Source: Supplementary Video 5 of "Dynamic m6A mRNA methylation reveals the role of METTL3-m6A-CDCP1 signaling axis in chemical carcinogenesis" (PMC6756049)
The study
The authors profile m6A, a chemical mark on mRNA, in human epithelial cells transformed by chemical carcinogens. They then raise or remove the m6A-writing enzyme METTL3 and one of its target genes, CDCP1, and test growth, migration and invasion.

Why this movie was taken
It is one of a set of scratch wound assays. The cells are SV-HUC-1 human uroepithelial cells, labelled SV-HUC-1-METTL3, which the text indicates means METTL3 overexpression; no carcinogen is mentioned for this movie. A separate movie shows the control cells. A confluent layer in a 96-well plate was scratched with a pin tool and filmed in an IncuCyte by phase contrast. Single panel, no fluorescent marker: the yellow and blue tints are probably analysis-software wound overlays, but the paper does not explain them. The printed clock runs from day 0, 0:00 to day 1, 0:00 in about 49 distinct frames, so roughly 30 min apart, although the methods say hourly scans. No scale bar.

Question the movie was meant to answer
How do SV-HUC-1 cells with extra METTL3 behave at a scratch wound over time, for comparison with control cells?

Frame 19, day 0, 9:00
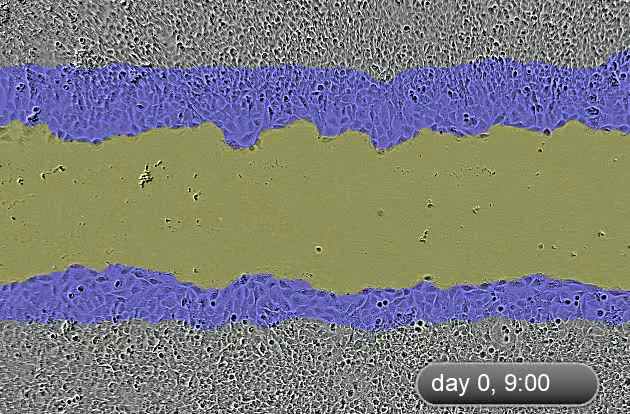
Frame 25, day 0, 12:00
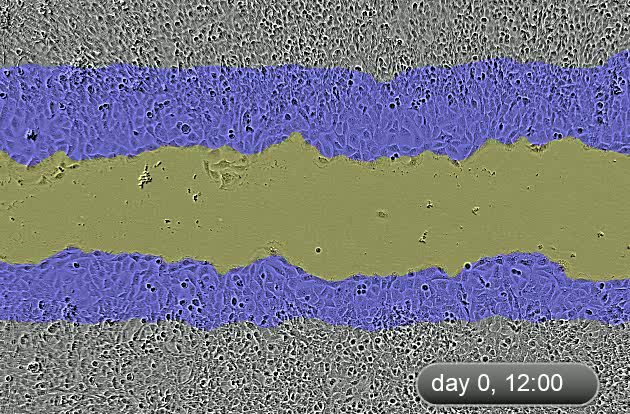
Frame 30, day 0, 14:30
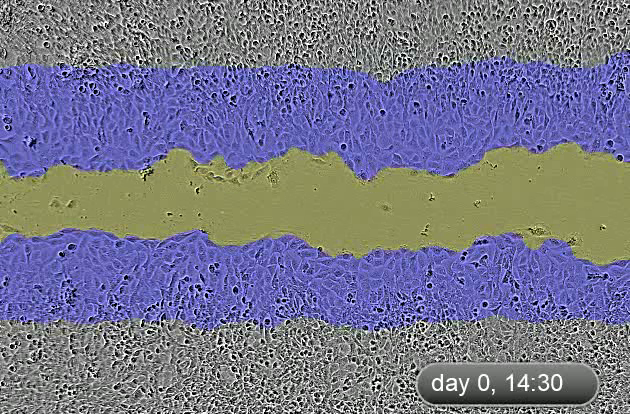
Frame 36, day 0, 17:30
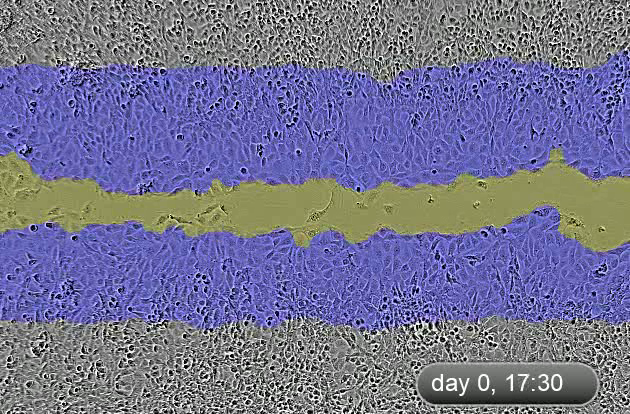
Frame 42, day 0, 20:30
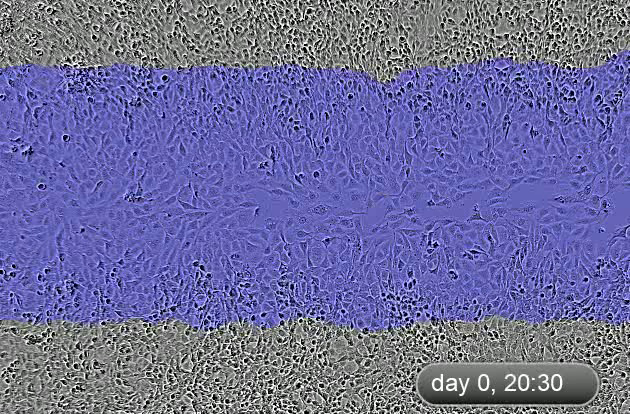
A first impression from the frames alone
A clump riding on the upper sheet nearly stops by about 14:00, hours before the two sheets meet. Seen in frames: the clump starts near the upper margin and moves toward the gap with the sheet at about the pace of the front until roughly 14:00. It then stays at almost the same depth for the remaining 10 h, apart from field jitter. About 30% of the wound was still open when it stalled, and other stretches of the upper front kept advancing, including the one carrying the second debris clump. Inference: the follower rows here may have stopped flowing before contact, so later closure would come from spreading of the outermost cells and from single cells. That would change how the steady pace is read, because migration of the whole band could give way to stretching at the edge. The local front at the left end also looks slow from 14:00 to 17:30, but thin cells scored as bare hide part of it.

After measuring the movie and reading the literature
A debris clump slows in one local stretch
A speck of debris riding on a healing cell sheet slowed sharply from about 14 hours and nearly stopped at about 17 hours, as did the cells around it, but most other places at the same depth behind the edge kept moving, so it marks a local pause of untested cause and not a halt of the whole sheet.

Two tests decided this report. Whether early contact explains the stall: tested over 12 columns and not supported (rho 0.15, p 0.64). Whether the slowing is band-wide: it is not.

The first reader saw a debris clump on the upper sheet nearly stop at 14 h and suggested that cells behind the edge stop before the sheets meet, leaving the edge to stretch. Frames jump by up to 14 px, so positions were corrected with debris fixed to the plate; a second clump still on the plate then holds within 0.6 px.

Corrected, clump 1 moves at 7.4 px/h at 10-14 h, 2.2 at 14-17 h and 0.3 at 17-20.5 h. The fall is smooth, reaching 0.7 px/h at about 17 h. Cells around it, tracked independently, match: 6.9, 2.6, 0.6 px/h. So the clump is a fair marker, and its stretch of sheet really slowed.

It is local. The drop to 0.38 of earlier speed at 14 h is seen in 1 of 13 columns; the other 12 kept 0.67-1.68 and averaged 4.5 px/h. Later, 3 of 13 were under 1.5 px/h at 17-20.5 h (x = 30, 210, 435). Slowing came before local contact in 2 of 12 columns, by 2 and 4 h, and after it in 10. The narrow part of the reader's idea therefore holds in two places. The stretching part does not hold at 14-17 h, when clump and front stayed 34-39 px apart; the distance rose to 45 px at 18 h, so local edge spreading late is possible.

The control, with its gap open, slows too (3.3, 2.5, 2.0, 1.2 px/h), and 1 of 13 columns there fell to 0.61 px/h. This is milder, since it began slow, but it gives no reason to link the pause to METTL3. The three hourly Cd movies could not be measured reliably.

The cause is untested. Sections that had run ahead were slower later (rho -0.64), but this was noticed afterwards, weakens without the clump's column, and has the opposite sign in the control. Cell density was not measured, and the image edge cannot be excluded. Column x = 210 did slow as its gap closed, so contact may matter in places.

The paper plots only wound density for this experiment (Fig. 7b). The nearest paper opened separates motion before and after contact in scratch wounds; slowing and local speed waves in sheets are described already.

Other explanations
1. Early local contact or near-contact stops the followers, 15%. I favoured this until it was tested. Against: bare-gap time does not predict slowing time over 12 columns (rho 0.15, p 0.64) or speed at 17-20.5 h over 13 (rho 0.25, p 0.41), and x = 30 and x = 435 slow before contact. For: thin cells fill the left gap by about 17-17.5 h while scored open, and x = 210 fell from 7.0 to 1.4 px/h as its gap closed. Small debris biases the bare-gap measure at the left.
2. Band-wide follower stop with closure by edge stretching (the reader's wider inference), 5%. Against: 10 of 12 columns slow only after contact and the distance is constant at 14-17 h. For: clump-to-front distance rises after 17 h.
3. General decline alone, 5%. For: followers in the control also slow, 3.3, 2.5, 2.0, 1.2 px/h. Against: the x = 30 drop exceeds all 12 others.
4. Clump slips or sticks, 3%. Against: surrounding cells match. A looser ring of tiles disagrees at 11-14 h (2.4 vs 7.9 px/h) and agrees at 14-17 h.
5. Image edge or an obstacle outside the field, 7%. x = 435 shows slowing away from the edge, but the edge cannot be excluded for x = 30.

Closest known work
Nearest: PMC4109844 (opened), scratch assays in DA3 and MDCK cells split into free propagation, front matching and post-closure, with analysis before contact because contact perturbs local motion. Same: local motion in a closing sheet. Different: no single marker, and here the slowing in x = 30 precedes contact.
PMC5990758 (opened): sheet speed depends on density, proliferating sheets slow with time, and local speed rises and falls in waves. Covers both the general decline and local fluctuation; MDCK strips without an opposing sheet.
PMC3167843 (opened): healing is edge spreading then sheet migration, with speed falling behind the edge; the reverse order to the reader's.
PMC6305394 (opened): methods for single-cell speed in scratch assays; no such stall in the passages read.
Left as new: only this instance, in SV-HUC-1 cells.

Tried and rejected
Early contact as the cause was tested over columns and not supported. The first report's statement that no control column stalls was wrong: one of 13 fell to 0.61 px/h with the gap open. Frame-1 templates lost the debris and were replaced. Hourly Cd movies: no values for one; 1.1-1.6 and 0.4-0.6 px/h with spreads as large in the others, while gaps kept closing, so not used. The ring-of-tiles measure disagreed before 14 h. One follower run crashed and was rerun.

------------------------------------------------------------------------

Task directions
Copy out every line of the data where the word "mRNA" occurs.

Response to the exercise
Source: Supplementary Video 5 of "Dynamic m6A mRNA methylation reveals the role of METTL3-m6A-CDCP1 signaling axis in chemical carcinogenesis" (PMC6756049)
The authors profile m6A, a chemical mark on mRNA, in human epithelial cells transformed by chemical carcinogens. They then raise or remove the m6A-writing enzyme METTL3 and one of its target genes, CDCP1, and test growth, migration and invasion.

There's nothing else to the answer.